Democrats in Congress have been much less cautious. Senator Mark Warner of Virginia, a member of the Senate Banking Committee, criticised the administration's focus on the Trump $250 bill as detached from daily economic pressures.

'As Americans struggle with the rising cost of gas, groceries, housing, and health care, President Trump's priorities for taxpayer dollars are completely detached from the challenges families face every day,' he said.

Warner added that if the White House put 'even half as much energy into working to lower costs as it does into stoking the president's ego, American families wouldn't need that new $250 bill just to fill up their gas tanks.'

There is a second legal hurdle beyond the 1866 ban. Existing statute specifies which denominations may be printed and does not include $250. Wilson's bill would therefore have to amend more than one section of federal law and then secure majorities in both the House and the Senate, where 60 votes would be needed to overcome a filibuster.

Trump $250 Bill Fits A Broader Currency Push

Even without a new banknote, Trump's image is already being woven into US money and symbols.

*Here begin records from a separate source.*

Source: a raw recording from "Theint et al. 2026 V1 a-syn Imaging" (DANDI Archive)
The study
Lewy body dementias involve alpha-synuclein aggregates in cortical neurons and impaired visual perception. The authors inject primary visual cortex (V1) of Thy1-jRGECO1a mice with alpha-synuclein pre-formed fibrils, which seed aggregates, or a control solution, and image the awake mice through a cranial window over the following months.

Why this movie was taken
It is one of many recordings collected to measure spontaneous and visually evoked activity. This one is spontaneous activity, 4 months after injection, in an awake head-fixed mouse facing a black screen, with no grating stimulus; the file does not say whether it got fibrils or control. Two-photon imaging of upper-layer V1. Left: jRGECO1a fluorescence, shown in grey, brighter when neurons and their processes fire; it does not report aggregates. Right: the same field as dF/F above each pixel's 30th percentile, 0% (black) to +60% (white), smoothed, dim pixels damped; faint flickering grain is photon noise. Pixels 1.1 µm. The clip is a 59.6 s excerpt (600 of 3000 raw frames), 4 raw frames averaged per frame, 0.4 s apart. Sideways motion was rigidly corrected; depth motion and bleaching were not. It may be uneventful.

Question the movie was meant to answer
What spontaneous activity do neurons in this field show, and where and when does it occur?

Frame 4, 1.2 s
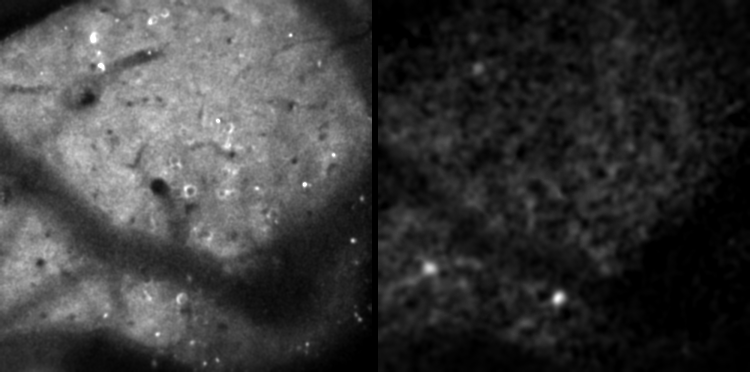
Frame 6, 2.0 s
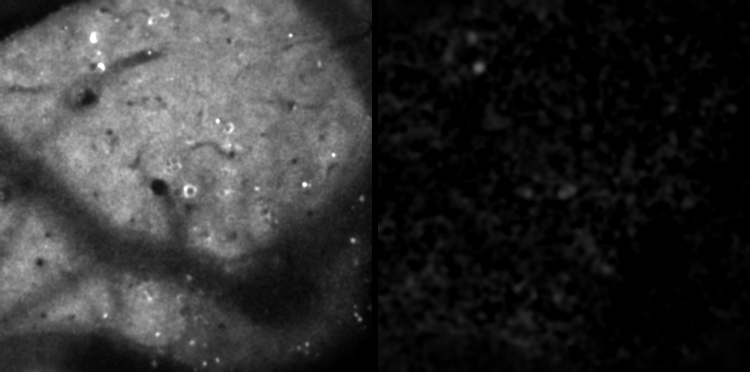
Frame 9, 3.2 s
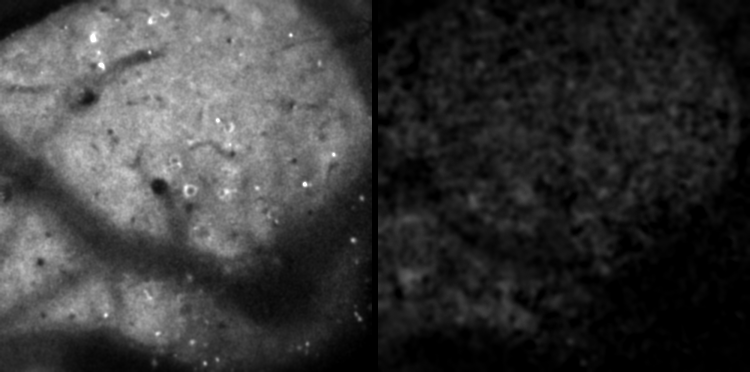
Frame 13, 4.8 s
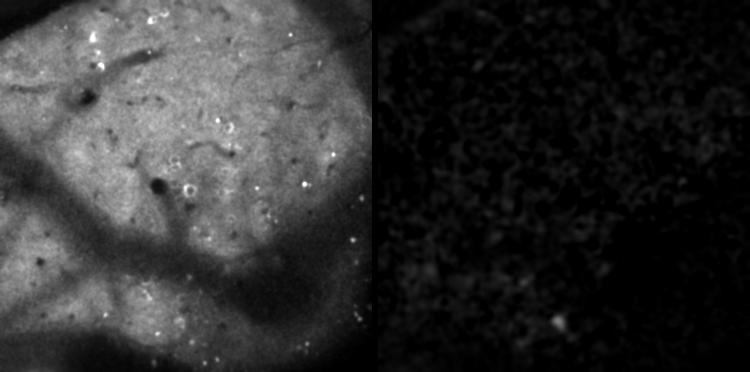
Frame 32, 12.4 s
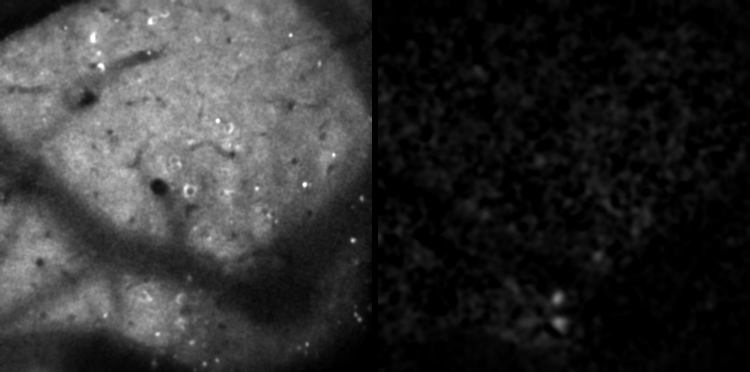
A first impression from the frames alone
One neuron follows regional neuropil rises, another fires when the neuropil is dark. Seen: the neuron beside the small round vessel is raised in many frames with regional brightening on its side (1.2, 13.6, 18.0 to 18.4, 56.4, weakly 59.6 s). The ringed cell is clearest when its surroundings are dim or nearly dark (10.0, 22.0 to 23.6, 54.4 s). The notes treat these as separate events and do not compare the two coupling patterns. Known: cortical neurons differ widely in how strongly they follow population activity. Inference: the field may contain a population-coupled and a population-independent cell. Against this, neuropil leaks into the somatic signal, the first cell borders a vessel, and it shows no clear transient at the 3.2 and 41.2 s rises.

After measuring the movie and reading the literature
Two neurons differ in following surrounding brain activity
In this one-minute recording, seven of one brain cell's eight flashes came when the tissue was brighter than usual while another cell's seven flashes came at unrelated times, a kind of variation among cells already known and too weakly sampled here to be called a lasting trait.

In visual cortex at rest, a neuron may fire with the surrounding network or apart from it. The reader saw one cell of each sort: cell A, beside a small round vessel, and cell B, a bright ring near a penetrating vessel.

The proper test, all 3000 raw frames and the same cells in another session, could not be run; the other movies of this mouse show different fields. Whether coupling is a lasting trait of either cell is untested.

What is seen: both cells fire, with rises up to 67% and 33.5%, mostly well above the local neuropil. Seven of A's eight transients fall at or above the 72nd percentile of field neuropil. B's seven split three below and four above the median, which is chance. So "fires when the neuropil is dark" is wrong for B; it is indifferent. A is not a strict follower either: it fires at 28.0 s with average neuropil, is weak at 3.2 and 41.2 s, and lags its surround at the largest regional rise, 17.6 s.

How firm is the contrast? After 0.7 neuropil subtraction A correlates at 0.51 with distant neuropil and B at 0.08. The gap of 0.43 shrinks to 0.18, then 0.11, as peak frames are dropped, with intervals including zero. Plain neuropil reaches 0.50, so A's correlation alone proves little, and full regression on its surround leaves nothing. A's timing is better evidence: P 0.007, and none of 300 surrogates with random timing plus leak matched it. Yet at coefficient 1.3 or more, without its two largest events, it is not significant, and no value survives correction for 38 active spots. A is not unusual: 5 of 19 spots with enough events score as high.

Could processing have made this? Traces come from the fluorescence panel, not the dF/F display. Averaging four frames to 0.4 s hides order within a rise, and a 60 s excerpt with one or two large population events can set the ranking. Image shift, focus and laser gain are unlikely sources; leak from above and below the plane is a real one.

Biologically the contrast is expected. Population coupling has been plotted for 15,281 neurons in awake mouse visual cortex (PMC7224697), and V1 neuropil is known to be coherent over 200 µm and to leak into somata (PMC5519560). Only another example pair is left as new. The source preprint could not be read and the mouse's treatment is unknown, so no link to alpha-synuclein can be drawn.

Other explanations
1. Neuropil leak mainly sets the difference (about 28%). For: plain neuropil discs score 0.34 (5-95%: 0.10-0.50) after 0.7 subtraction, so A's 0.51 is only just above and B's 0.08 just below; full regression on A's annulus (slope 1.98) leaves -0.03; A falls to 0.18 at coefficient 1.6, and to 0.18 at coefficient 1 without four peak frames; its timing fades under heavy subtraction. Against: A's transients are localised and mostly two or more times the annulus rise; the surrogate test.

2. Chance from few events and selection by eye (about 14%). For: bootstrap intervals include zero without peak frames; P 0.12 with three events left at coefficient 1.3. Against: the 0.7 timing test survives without the two largest events, uncorrected for selection.

3. Focus, motion, vessel or laser artefact (about 3%). For: whole-image match dips at 17.6 and 56.4 s, local structure match is lowest of all at 56.4 s (0.931), and the vessel beside A brightens 15.4% then. Against: largest shift 0.45 px, structure match elsewhere only slightly higher (median 0.946), one fixed punctum changes 4% (others vary more: +22.6, +10.3, -6.8%), off-tissue 2.3%, and structure match barely relates to A (r = -0.14).

4. An alpha-synuclein effect: cannot be tested; treatment and aggregates are unknown.

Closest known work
Nearest opened: PMC7224697 (eLife 2020, passages). Population coupling from two-photon dF/F in awake mouse visual cortex, 15,281 neurons in 64 experiments, shown as a distribution. Same area and measure; differs in that mice viewed stimuli, the reference was mean neuronal activity, and neuropil was removed. What is left as new here: only one more pair of example cells, in spontaneous activity.

PMC5519560 (2017, passages opened): V1 neuropil is coherent to at least 200 µm and contaminates somata with a typical scale of 0.6. Explains the shared background; studies visual responses.

PMC4449271 (Okun et al. 2015): not opened, unavailable. Cited by both papers above for diverse population coupling in sensory cortex.

PMC13171287: abstract only. Strong and weak couplers as extremes of a continuous spectrum in macaque V1/V4.

PMC6450901: abstract only. High and low coupling coexist in rat motor cortex.

PMC8643497: passages opened. Striatal fibril seeding raised pairwise correlations during whisking but not at rest in mouse somatosensory cortex; no single-cell population coupling in the passages read.

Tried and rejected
B as an inverse, neuropil-avoiding cell: rejected. Pure focus, motion or gain artefact: judged unlikely. Two discrete classes: not supported, 38 active ROIs form a spread; some of these peak with the neuropil and may not be somata. Leak alone creating A's timing: not reproduced in 300 surrogates. Following the cells into other sessions: different fields. Full annulus regression is over-aggressive and was read only as a bound. The 8-bit, 600-frame clip cannot replace the 3000 raw frames the reader asked for.

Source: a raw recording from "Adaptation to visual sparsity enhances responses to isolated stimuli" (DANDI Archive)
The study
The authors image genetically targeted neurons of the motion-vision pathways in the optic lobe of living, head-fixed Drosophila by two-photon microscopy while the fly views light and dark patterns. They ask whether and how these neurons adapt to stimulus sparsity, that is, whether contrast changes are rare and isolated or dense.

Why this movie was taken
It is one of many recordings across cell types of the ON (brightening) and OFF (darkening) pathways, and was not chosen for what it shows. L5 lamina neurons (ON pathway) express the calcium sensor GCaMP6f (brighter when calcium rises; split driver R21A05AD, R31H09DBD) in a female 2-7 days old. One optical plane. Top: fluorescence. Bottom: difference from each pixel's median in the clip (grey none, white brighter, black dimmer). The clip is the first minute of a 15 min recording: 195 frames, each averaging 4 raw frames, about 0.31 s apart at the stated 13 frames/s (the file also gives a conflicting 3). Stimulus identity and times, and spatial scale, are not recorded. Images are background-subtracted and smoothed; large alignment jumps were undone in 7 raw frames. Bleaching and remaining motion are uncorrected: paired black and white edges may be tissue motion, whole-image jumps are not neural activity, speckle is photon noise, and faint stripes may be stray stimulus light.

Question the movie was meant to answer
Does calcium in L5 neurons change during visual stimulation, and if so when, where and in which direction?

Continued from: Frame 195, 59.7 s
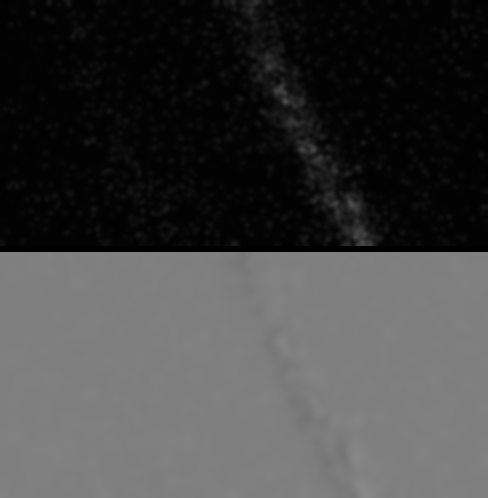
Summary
L5 neurons tile the visual field, one per column, so their medulla terminals form a sheet in which position reflects visual space. Photoreceptors do not contact L5 directly (PMC5991427). Other work suggests that brightening hyperpolarises L1, reducing inhibitory glutamate release and letting L5 depolarise and admit calcium.

GCaMP6f began low, with a mild early rise, largest in the lowest columns near 1.5 s. From about 3.7 to 17 s, all imaged columns rose and fell together in seven cycles about 2 s apart (peaks at 4.0, 5.8, 8.0, 10.2, 12.0, 14.2 and 16.3 s), with little loss of height. Calcium fell while stray-light noise, probably a sign of the stimulus, persisted, so responses were transient. The rhythm stopped by 18.5 s.

From 24.0 s, responses were local or swept along the layer in about a second: downward at 27–28 s, upward at 38–39 s, mainly upward from the middle at 45.5–46.8 s, and downward at 55.7–56.9 s. These probably reflect patterns crossing neighbouring receptive fields. Calcium returned to rest between responses and by 58.2 s.

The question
Partly answered. L5 calcium clearly changes, and the clear responses are increases: throughout the layer during 3.7–17 s (12.6 s frame), then in groups or travelling sequences from 24.0 s (28.6 and 45.5 s). Declines mostly return it to rest; the slight deficits at 0.0 and 59.7 s do not establish active suppression, because the median, bleaching and motion contribute. Stray light cannot explain responses confined to some columns or moving in opposite directions. A first-minute L5 recording from another fly shows seven cycles followed by sweeps near 28, 39, 47 and 56 s in the same order of directions, with background noise rising and falling at nearly the same times. An Mi1 recording from a third fly keeps a similar schedule. The activity is therefore very probably locked to a shared stimulus, although the stimulus itself is not recorded. The movie cannot show whether brightening causes each rise, or whether sparsity changes the response.

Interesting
1. A faint parallel band responds weakly to whole-layer cycles, at roughly a third to a half of its strength in the waves, while the main layer peaks similarly in both. Its timing follows columns higher up the main layer, as oblique columns would give, and the other L5 flies show a similar band. It is probably another L5 arbor layer, perhaps more suppressed by wide-field stimulation. Its identity is likely; the difference is uncertain, because display clipping, focus and noise could bias it. Image both layers with an anatomical marker during spot and full-field flashes.

2. The lowest columns respond separately before the downward waves (24.0 and 52.6 s), after the upward waves (40.3 and 47.4 s) and once just before an upward wave (36.3–37.8 s). Stimulus layout is the likeliest cause; direction-dependent interaction between columns is possible. Confidence is low. Map receptive fields, then sweep identical edges both ways.

3. Calcium declines while light apparently continues, repeatedly between 4 and 17 s. Returning L1 inhibition, lateral inhibition or calcium-channel inactivation could cause this. The decline is well supported, its cause unknown. Use logged light steps of varied duration and size, with L1 glutamate imaging. Removing glutamate-gated chloride channels from L5 alone may not settle it: Mi1 and Tm3 keep ON responses after such cell-type-specific loss, and GABA receptors contribute too (PMC6845231).

Treasury has announced a circulating $1 coin bearing a side portrait of the president to mark the 250th anniversary of the Declaration of Independence, along with a small batch of 24‑carat gold commemorative coins showing Trump leaning over the Resolute Desk in the Oval Office.

Both designs were unanimously approved by the Commission of Fine Arts, an advisory panel whose members were appointed by Trump.

Democratic lawmakers argue that the wider effort to mint and print Trump's likeness strains the spirit of the 1866 law, though commemorative coins sit outside the ban. Treasury points to a 2020 statute authorising special semiquincentennial coinage as its legal footing for the $1 pieces and the gold issues.

Separately, the department has confirmed that Trump's signature will start appearing on all new paper currency, beginning with the $100 bill (valued around £74) in June. Bessent has said that change is meant to mark the 250th anniversary rather than overturn the living‑portrait rule, since signatures are not defined in law as likenesses.

The Bureau of Engraving and Printing notes that developing a new note usually involves lengthy testing that 'can take years to successfully complete' and that designs are generally made public only six to eight months before launch, to allow global banks and cash‑handling businesses to prepare without giving counterfeiters too much of a head start.

Officials have already conceded it is unclear whether any Trump $250 bill could be ready in time for 4 July, even if Congress surprised everyone and moved quickly.

Federal law has, since 1866, prohibited the use of living people on US banknotes after a Treasury official, Spencer Clark, quietly put his own face on a 5‑cent note.

Today, the largest denomination in production is the $100 bill with Benjamin Franklin. Higher notes including $500, $1,000 and $10,000 (values around £370, £742, and £7,425) were discontinued in 1969; they remain legal tender but are mostly held by collectors rather than found in wallets.